Hold still – heh, heh, heh-heh-heh – I’m not finished yet…
Hey, Pony Boy, Zebra asks, highly annoyed and increasingly aggressive. What are you doing here?
Oh, I’ve just decided to take a long trot under the merciless noonday sun and in the choking dry dust-filled air away from the Kyiv Poster, back there in the big city where I work, making for myself a fruitful and promising English-language newsman career, to comb these ancient Cossack fields with my special news finder – right here in my mouth – to see if I can uncover some leads! Pony Boy neighs, quite self-satisfied with his uncharacteristic spunk, ingenuity and initiative, but then lifts his head in silent dignity, remembering that he is not only Ukrainian Diaspora, but an American.
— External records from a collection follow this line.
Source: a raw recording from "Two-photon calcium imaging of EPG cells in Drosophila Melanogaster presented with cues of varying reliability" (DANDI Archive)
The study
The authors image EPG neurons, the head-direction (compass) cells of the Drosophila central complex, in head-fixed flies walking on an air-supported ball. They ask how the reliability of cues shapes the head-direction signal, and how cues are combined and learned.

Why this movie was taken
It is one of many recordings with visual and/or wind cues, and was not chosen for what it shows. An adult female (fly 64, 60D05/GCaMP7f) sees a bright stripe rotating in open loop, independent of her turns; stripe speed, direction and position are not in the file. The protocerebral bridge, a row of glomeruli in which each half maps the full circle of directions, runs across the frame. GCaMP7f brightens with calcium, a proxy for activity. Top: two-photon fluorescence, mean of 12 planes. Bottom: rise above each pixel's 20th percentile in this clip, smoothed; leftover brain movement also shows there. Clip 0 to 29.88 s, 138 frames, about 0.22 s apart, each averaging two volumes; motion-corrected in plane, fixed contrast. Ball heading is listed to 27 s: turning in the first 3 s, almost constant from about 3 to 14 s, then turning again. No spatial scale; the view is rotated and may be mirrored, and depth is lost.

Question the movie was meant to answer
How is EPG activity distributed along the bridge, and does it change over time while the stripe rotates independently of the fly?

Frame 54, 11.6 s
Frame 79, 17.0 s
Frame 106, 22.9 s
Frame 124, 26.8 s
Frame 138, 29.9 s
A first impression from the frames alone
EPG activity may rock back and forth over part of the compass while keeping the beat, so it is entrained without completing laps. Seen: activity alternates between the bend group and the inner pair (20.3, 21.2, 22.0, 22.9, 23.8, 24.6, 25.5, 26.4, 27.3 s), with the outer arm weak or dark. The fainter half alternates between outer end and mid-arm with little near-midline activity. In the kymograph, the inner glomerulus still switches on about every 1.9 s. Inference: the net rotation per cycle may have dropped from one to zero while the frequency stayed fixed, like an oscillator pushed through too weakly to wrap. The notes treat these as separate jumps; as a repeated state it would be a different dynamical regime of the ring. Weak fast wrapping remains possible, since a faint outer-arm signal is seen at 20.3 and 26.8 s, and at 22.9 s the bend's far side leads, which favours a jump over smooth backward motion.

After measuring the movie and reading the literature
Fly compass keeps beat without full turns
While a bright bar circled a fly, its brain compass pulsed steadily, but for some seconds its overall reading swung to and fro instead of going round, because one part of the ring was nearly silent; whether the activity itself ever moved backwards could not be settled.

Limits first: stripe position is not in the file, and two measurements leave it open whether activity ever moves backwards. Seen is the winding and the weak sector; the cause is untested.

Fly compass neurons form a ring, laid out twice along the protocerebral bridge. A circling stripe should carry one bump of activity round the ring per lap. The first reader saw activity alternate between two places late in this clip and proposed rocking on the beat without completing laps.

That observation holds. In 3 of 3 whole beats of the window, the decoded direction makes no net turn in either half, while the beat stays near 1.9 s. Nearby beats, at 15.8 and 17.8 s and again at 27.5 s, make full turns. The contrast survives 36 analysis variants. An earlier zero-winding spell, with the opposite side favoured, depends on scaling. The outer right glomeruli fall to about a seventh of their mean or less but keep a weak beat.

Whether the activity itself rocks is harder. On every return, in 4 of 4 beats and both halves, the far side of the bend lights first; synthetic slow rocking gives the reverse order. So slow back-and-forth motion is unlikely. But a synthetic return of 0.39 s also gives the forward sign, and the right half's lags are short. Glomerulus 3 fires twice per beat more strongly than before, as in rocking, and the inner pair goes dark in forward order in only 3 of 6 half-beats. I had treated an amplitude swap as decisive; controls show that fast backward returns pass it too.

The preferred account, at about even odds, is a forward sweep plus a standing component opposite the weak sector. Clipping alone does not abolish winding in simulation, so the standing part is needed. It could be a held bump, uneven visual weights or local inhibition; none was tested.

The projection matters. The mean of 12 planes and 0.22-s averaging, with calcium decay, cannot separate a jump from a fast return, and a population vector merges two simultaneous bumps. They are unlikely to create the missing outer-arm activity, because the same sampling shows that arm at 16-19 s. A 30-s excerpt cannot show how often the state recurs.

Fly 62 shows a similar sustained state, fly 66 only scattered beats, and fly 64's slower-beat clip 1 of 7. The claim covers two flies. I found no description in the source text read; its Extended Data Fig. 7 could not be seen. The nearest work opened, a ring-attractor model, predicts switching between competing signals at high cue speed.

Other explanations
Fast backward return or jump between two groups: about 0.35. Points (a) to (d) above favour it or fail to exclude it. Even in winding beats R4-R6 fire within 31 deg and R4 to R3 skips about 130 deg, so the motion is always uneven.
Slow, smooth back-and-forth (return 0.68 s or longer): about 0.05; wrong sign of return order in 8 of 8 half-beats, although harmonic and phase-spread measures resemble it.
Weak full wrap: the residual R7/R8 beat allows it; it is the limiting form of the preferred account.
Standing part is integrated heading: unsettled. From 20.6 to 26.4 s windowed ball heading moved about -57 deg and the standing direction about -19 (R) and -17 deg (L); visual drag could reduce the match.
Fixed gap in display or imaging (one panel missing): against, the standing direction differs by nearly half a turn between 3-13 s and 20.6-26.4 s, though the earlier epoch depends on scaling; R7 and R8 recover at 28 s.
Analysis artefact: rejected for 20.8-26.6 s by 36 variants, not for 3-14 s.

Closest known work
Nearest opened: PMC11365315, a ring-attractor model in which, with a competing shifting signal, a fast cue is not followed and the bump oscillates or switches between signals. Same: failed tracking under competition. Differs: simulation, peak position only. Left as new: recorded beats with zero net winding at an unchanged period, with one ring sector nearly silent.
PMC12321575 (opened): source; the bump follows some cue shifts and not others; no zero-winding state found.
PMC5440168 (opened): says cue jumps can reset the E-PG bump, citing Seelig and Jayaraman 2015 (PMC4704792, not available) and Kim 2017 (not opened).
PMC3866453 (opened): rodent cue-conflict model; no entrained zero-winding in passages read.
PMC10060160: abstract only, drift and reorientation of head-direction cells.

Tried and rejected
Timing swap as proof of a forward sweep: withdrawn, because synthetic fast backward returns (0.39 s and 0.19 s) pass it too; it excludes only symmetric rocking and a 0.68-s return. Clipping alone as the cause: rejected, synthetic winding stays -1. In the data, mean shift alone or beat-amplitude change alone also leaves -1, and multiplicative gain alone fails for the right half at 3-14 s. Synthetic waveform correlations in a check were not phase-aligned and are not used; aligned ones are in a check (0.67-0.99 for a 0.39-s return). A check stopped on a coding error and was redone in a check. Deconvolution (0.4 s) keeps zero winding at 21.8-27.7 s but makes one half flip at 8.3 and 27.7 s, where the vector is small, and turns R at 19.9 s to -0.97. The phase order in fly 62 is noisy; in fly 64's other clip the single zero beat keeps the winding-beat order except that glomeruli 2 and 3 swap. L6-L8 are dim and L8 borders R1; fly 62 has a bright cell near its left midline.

No, I don’t like him at all, Zebra says, and in one explosive move, surprising for a zebra so fat and low to the ground, blows The Ferret right out of his ass…
Hey, you can’t do that to me – heh-heh-heh… I wasn’t finished yet!!! Heh, heh, heh, heeeeehh…!!!
…and with gritted zebra teeth leaps on and begins to stomp all over Pony Boy.
I don’t like you, I don’t like you, I don’t like you…
Ow, ouch, ooow, you’re hurting me, stop that, stop it, ooch, ouch ow ow, you just broke my news finder, ouch ow ow ow ooooowww…!!!